--- START ---

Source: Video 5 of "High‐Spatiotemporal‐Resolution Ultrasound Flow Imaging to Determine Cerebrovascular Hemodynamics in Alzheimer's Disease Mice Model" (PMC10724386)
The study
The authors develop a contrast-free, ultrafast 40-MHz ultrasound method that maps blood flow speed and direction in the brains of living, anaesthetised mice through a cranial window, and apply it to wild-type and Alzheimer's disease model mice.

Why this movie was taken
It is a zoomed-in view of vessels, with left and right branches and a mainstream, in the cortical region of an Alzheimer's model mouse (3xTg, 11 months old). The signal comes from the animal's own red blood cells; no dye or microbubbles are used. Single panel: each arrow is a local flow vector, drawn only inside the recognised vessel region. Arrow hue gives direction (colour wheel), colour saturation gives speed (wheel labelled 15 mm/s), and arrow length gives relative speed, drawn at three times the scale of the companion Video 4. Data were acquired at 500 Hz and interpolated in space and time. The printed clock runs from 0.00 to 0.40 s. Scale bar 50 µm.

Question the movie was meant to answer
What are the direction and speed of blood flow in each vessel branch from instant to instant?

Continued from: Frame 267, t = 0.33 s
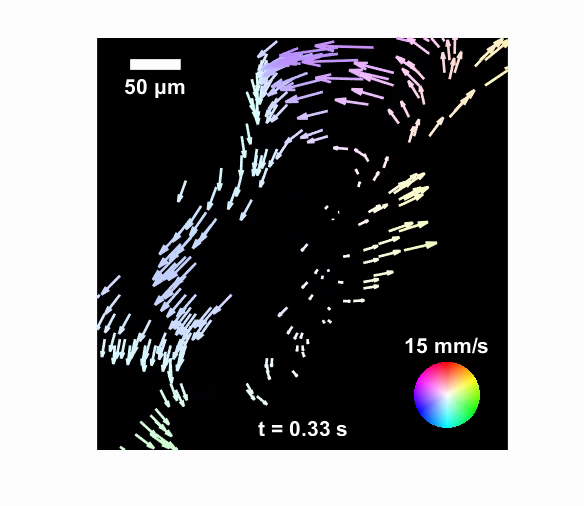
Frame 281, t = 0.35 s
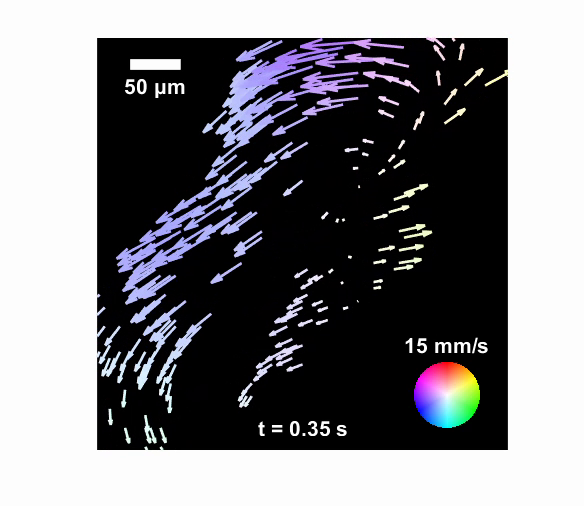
Blood runs away from the junction through almost the whole left branch again. The bend now flows more than twice as fast as in the similar episode near 0.22 s, although the stretch beside the junction runs only about half as fast. Flow quickens at the bend first, then in the upper limb, until a continuous fast stream links them by 0.35 s. The slant toward the inner wall at the far end fades and turns downward, though upper-limb and bend vectors still slant toward the outer wall.

The lower mainstream goes from near-stalled to a weak flow pointing obliquely away from the fork, while its upper outer wall still drifts outward more slowly. The outer right branch also drains more slowly. All three arms therefore appear to lose blood, which needs a supply outside the plane or biased velocities.

The left branch and lower mainstream gain the same sideways component, roughly 1–2.5 mm/s, but the middle mainstream and right branch do not, so no single velocity is shared by the field. Sustained tissue motion this fast remains implausible, so regional tracking bias over real outflow is likelier. The 0.13 s spacing does not establish a heartbeat, because the right branch fed inward last time.

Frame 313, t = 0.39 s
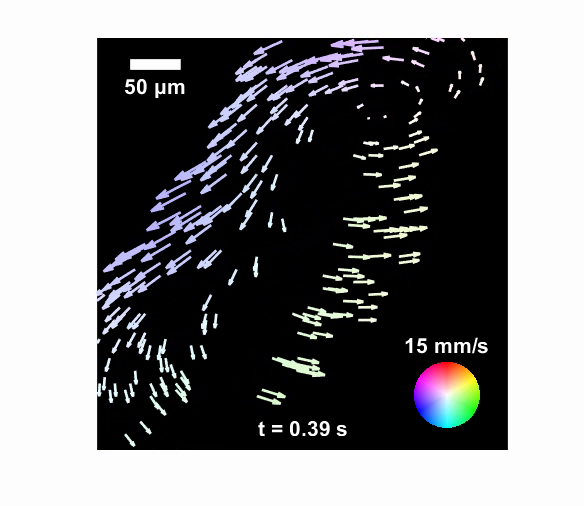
Blood still runs outward through the whole left branch, but the drive is fading: speeds fall beside the junction and along the upper limb, where inner-side vectors turn downward. The bend slows until about 0.37 s, then partly recovers. The tip of the far end quickens briefly by about 0.37 s, but sideways, toward its inner wall, then turns back along the vessel and eases. This is the longest outflow without an upstream reversal so far, so supply from the fork remains plausible.

In the mainstream, the weak flow away from the fork dies out near 0.37 s. Vectors at its lowest tip turn first, then nearly all come to point toward the outer wall. Lower down this partly feeds the fork, but higher up it crosses the vessel, so lateral velocity error probably persists. The right branch's outflow weakens and turns upward.

The left branch and lower mainstream share a sideways change only until about 0.37 s; afterwards the mainstream and bend gain opposite sideways components. No heartbeat period is established.

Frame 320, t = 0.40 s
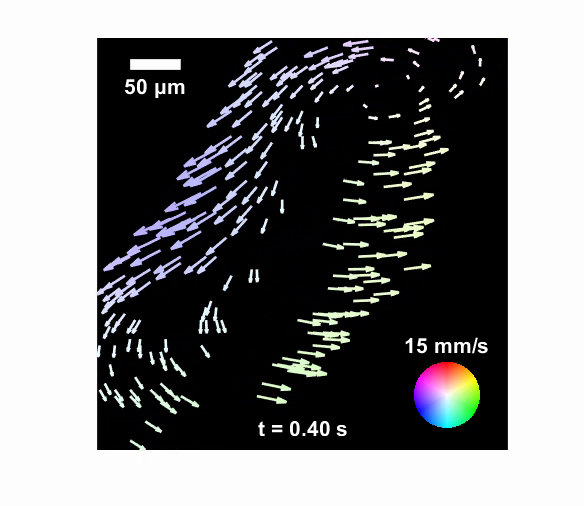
Blood still runs outward through the left branch as the movie ends, but the fork is losing its drive. Over about 10 ms, vectors beside the junction shorten further, while the outer upper limb and bend stay fast. Faster flow downstream than at its apparent source is hard to sustain in one tube of similar calibre, so inflow from outside the plane or biased velocities probably contribute.

Mainstream vectors lengthen, and the crosswise drift toward its outer wall extends up toward the fork, so this gain is not convincing extra supply. The far end turns obliquely toward its inner side, and the right branch tilts slightly outward. These changes share one sideways direction, but the bend hardly joins in. A regionally uneven lateral tracking bias therefore fits better than whole-brain motion, probably overlying real axial flow.

The expected run of heartbeats never emerged: 0.40 s shows repeated direction changes but no reproducible cycle, and artery or vein remains unresolved.

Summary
Red blood cells move through a cortical fork in one anaesthetised 3xTg mouse. Pressure differences should drive their flow, and viscosity should make it respond almost instantly. At 0.00 s, blood left the junction by both branches. The left branch then slowed and, between about 0.06 and 0.11 s, appeared to run back toward the junction while the mainstream also fed it. Outflow returned beside the junction by 0.13 s and peaked near 0.17 and 0.23 s, when right-branch vectors also swung inward. Beyond the bend, vectors swung across the vessel, toward its outer side near 0.22 s and its inner side around 0.28–0.31 s. Full outflow along the left branch ran from about 0.35 s to the end, fading beside the junction. Most of these swings are sideways. Along depth, taken as the ultrasound beam axis, change is slower: middle and upper mainstream and right branch stay directed upward almost throughout, rising to about 2 mm/s and fading after about 0.33 s. The left branch turns upward once, then downward. Visible inflow and outflow rarely balanced, so real flow is probably mixed with lateral velocity error, out-of-plane flow or tissue motion. No reproducible heartbeat cycle emerged.

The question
The movie answers it partly. It gives a direction and speed for each branch at every instant, but not all can be read as blood flow. The left branch runs outward at 0.00 s, junctionward at 0.08 s, and outward along its length at 0.40 s. The right branch runs outward at 0.00 s, apparently inward at 0.17 s, and outward at its far end at 0.29 s; its upward component never reverses. The mainstream runs toward the fork, though obliquely, at 0.08 s, but largely crosswise at 0.29 and 0.40 s. Speeds range from near-stalled to about 13 mm/s, highest beside the junction near 0.22–0.23 s. Artery or vein is unresolved: upward flow would suit an ascending venule if the brain surface lies above, the rule used in other cortical ultrasound (PMC9039668), whereas the opening divergence suggested a feeder.

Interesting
First, the left branch apparently reversed and recovered. Unlike the right-branch switch, this reversal also appears along depth in the upper limb, so it is the best candidate for real flow, as in a connecting segment between nearly equal pressures. Confidence is low, because the mainstream gained upward velocity at the same time and flows do not balance. Line-scan two-photon imaging of labelled red cells in the same vessel would test it.

Second, sideways velocity swings far more than depth-wise velocity, from about +4 to −12 mm/s beside the junction against −1.5 to +1.6 mm/s. Phantom work finds speckle tracking poorer across the beam than along it (PMC3439370). In the companion wild-type fork, side branches likewise flip sideways repeatedly while the mainstream's upward component stays near 12–15 mm/s, so such reversals are not evidence of Alzheimer's pathology. I favour lateral tracking or interpolation error; volumetric imaging, uninterpolated data and a flow phantom would test it.

Third, sideways outflow beside the junction peaked near 0.17, 0.23, 0.31 and 0.36 s, only 50–80 ms apart, too close for one surge per heartbeat. Uneven passage of red-cell clusters, tissue pulsation or tracking noise might cause this. Confidence is low. Longer recordings with simultaneous ECG, respiration and tissue-motion tracking would show which rhythm, if any, it follows.

--- END ---

▶ _EXERCISE DESCRIPTION_: Say, as a single number, how many lines of the records hold the word "Video".

▶ _ANSWER BOX_: 2